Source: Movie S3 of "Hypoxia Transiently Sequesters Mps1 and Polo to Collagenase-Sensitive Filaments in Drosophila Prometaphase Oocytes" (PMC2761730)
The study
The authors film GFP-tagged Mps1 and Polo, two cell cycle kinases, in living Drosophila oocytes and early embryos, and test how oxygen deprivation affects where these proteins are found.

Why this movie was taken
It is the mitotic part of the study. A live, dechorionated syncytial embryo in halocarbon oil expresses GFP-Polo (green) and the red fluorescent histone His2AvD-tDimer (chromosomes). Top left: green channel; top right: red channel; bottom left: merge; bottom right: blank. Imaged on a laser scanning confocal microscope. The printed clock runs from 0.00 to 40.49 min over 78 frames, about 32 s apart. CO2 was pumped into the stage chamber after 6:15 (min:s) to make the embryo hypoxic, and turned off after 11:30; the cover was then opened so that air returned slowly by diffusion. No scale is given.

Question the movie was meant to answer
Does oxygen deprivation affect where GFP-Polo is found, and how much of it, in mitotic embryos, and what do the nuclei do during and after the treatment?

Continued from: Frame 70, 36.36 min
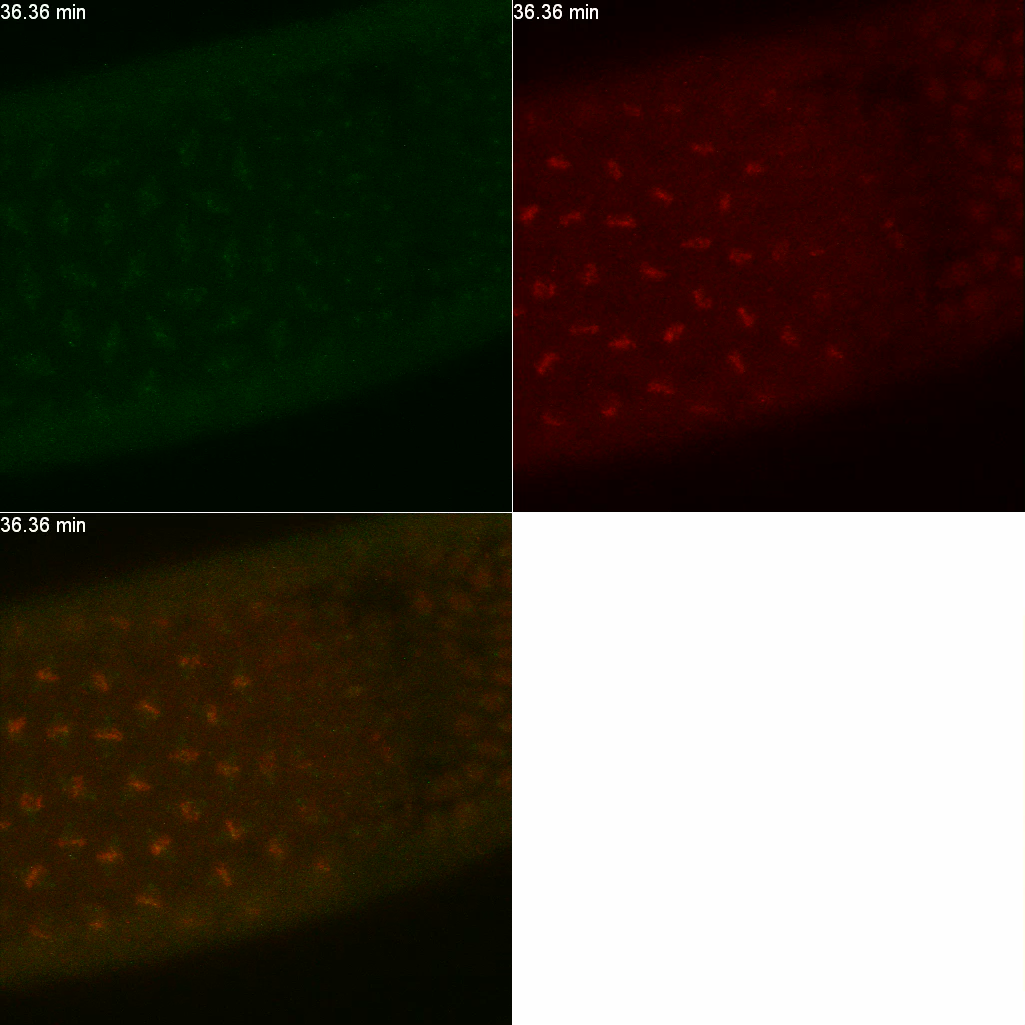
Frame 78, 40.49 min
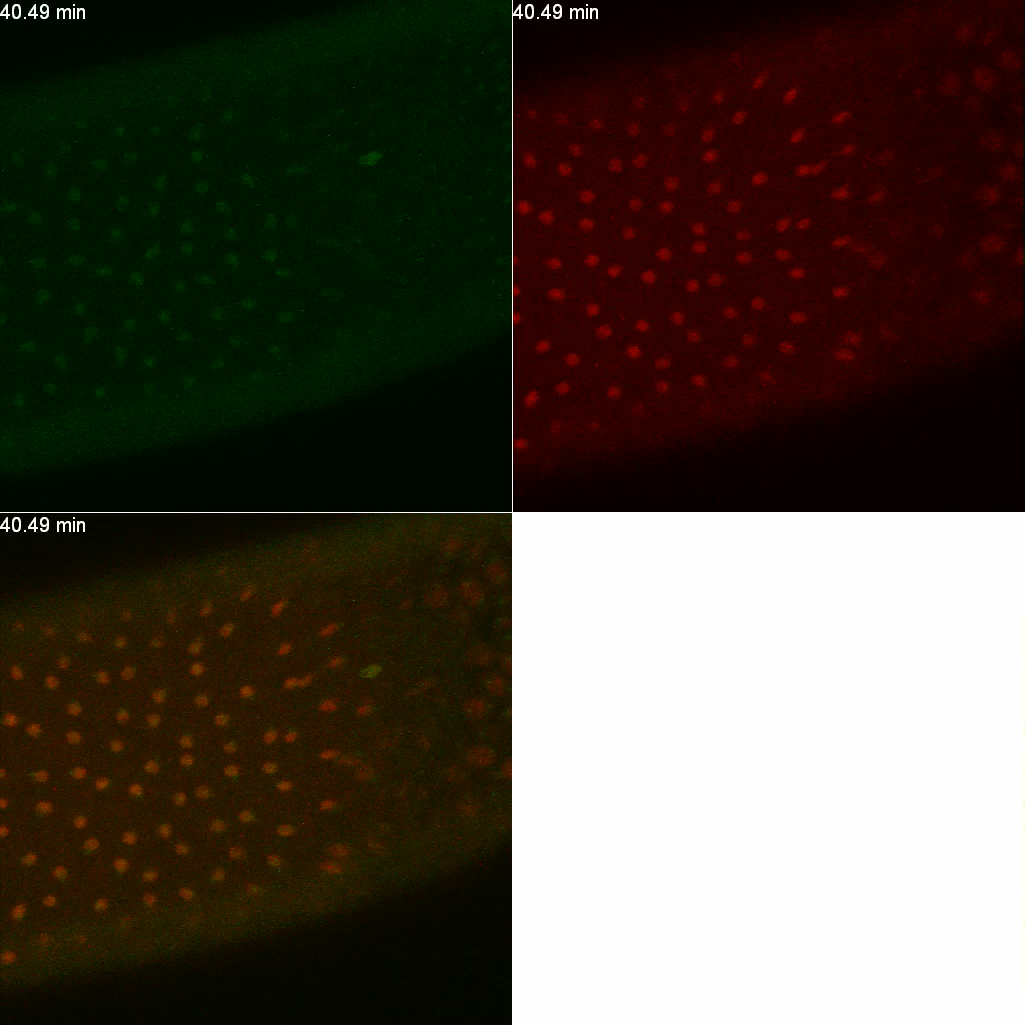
The embryo completes its first full division after hypoxia, so APC/C and separase work promptly once oxygen has returned. The plates persist until about 37.9 min, thicken around 38.4, and most sisters have parted by 38.9. Plates therefore hold for only about two minutes, close to the pace in air, which supports placing the delay in interphase. The daughters then move well apart and round up, giving many more, regularly spaced nuclei.

GFP-Polo repeats its exit sequence: it lines slender spindles between sisters near 39.5 min, then gathers over the daughter chromatin by 40.5. Its localisation is thus restored in these nuclei.

Recovery is incomplete near the sparse zone. Several figures there remain elongated, and one pair still appears joined, through later exit or perhaps chromatin bridges. A Polo-rich body with little His2AvD also brightens there. Its path joins that of the abnormal streak that appeared near 31 min, so it is probably the same object, never having divided: perhaps a degenerating nucleus. Beyond it, large, mottled nuclei remain in interphase or early prophase, still out of phase.

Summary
The embryo is a syncytium whose nuclei share one cytoplasm and divide in waves, driven by Cdk1 activation and ended by APC/C. In air, a mitotic exit wave crossed the region by about 1 min, interphase followed, and plates formed again from 5.7 min. GFP-Polo moved from spindles to daughter nuclei, then to paired puncta, probably centrosomes, and back to spindles.

After CO2 began (6.25 min), the leading nuclei still entered anaphase, but by about 9 min the rest stalled, and some bar-like plates loosened into ragged masses. By 11 min Polo had left the spindle haze and sharpened into chromosomal spots, probably kinetochores, with polar puncta. The spots peaked after CO2 ended (11.5 min) and lasted until about 15.5 min, while the poles drew in. Spindle Polo returned from 16.5 min, chromosomes aligned from about 19 min, and most sisters parted by about 22.5 min, in the reverse spatial order. After a long interphase, the recovered nuclei formed plates near 36 min and divided by 38.9 min. Daughters caught in anaphase at the front turned ragged instead of rebuilding nuclei, and that area stayed abnormal or out of phase.

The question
Yes for location; for amount, locally. Hypoxia shifts GFP-Polo from spindles to discrete spots over arrested chromosomes, probably kinetochores, while polar puncta persist: compare 8.25 with 11.11 and 12.92 min. The spots become about half as bright again by 12.92 min although His2AvD dims, so Polo is probably enriched there; the mean GFP of the field stays nearly constant, which suggests redistribution rather than new protein. The shift reverses by 18.08 min, and Polo follows its normal exit sequence at 24.61 and 40.49 min. No filaments like those in the study's hypoxic GFP-Polo oocytes are seen. The nuclei arrest mainly before anaphase, consistent with the known checkpoint-dependent hypoxic arrest (PMC1343549), then align, divide, and later complete another division, though not uniformly across the embryo. Without kinetochore or microtubule markers the exact site is unproven. One embryo without an air-only control cannot separate hypoxia from CO2 acidification.

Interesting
First, recovery ran opposite to the original wave: nuclei far from the stalled front split first (22.5 to 24.61 min). Oxygen may return unevenly, or cell cycle stage at arrest may set recovery speed. The order is fairly certain, the cause is not. Varying the reoxygenation direction with an oxygen sensor and a Cdk1 reporter would test it.

Second, the interphase after recovery was long, with plates nearly fourteen minutes after sisters parted against about six in air, yet plate duration was near normal. Hypoxia may slow replication or cyclin B build-up, beyond normal lengthening. I am moderately sure it exceeds that. Stage-matched air controls with PCNA and Cdk1 reporters, and *chk1* (*grapes*) mutants, would test it.

Third, nuclei caught during exit stayed small under CO2, then from about 17 min gained Polo over irregular chromatin, as if returning to mitosis without interphase; that area later became sparse, with a Polo-rich body and possible bridges (40.49 min). Arrest in anaphase or telophase may be more damaging. I am unsure, because focus and flow interfere. Three-dimensional tracking with lamin and tubulin markers would test it.

- [Assigned task]: How many of the lines above contain the word "embryos"? Only the number should be given.

- [Answer to the exercise]: 2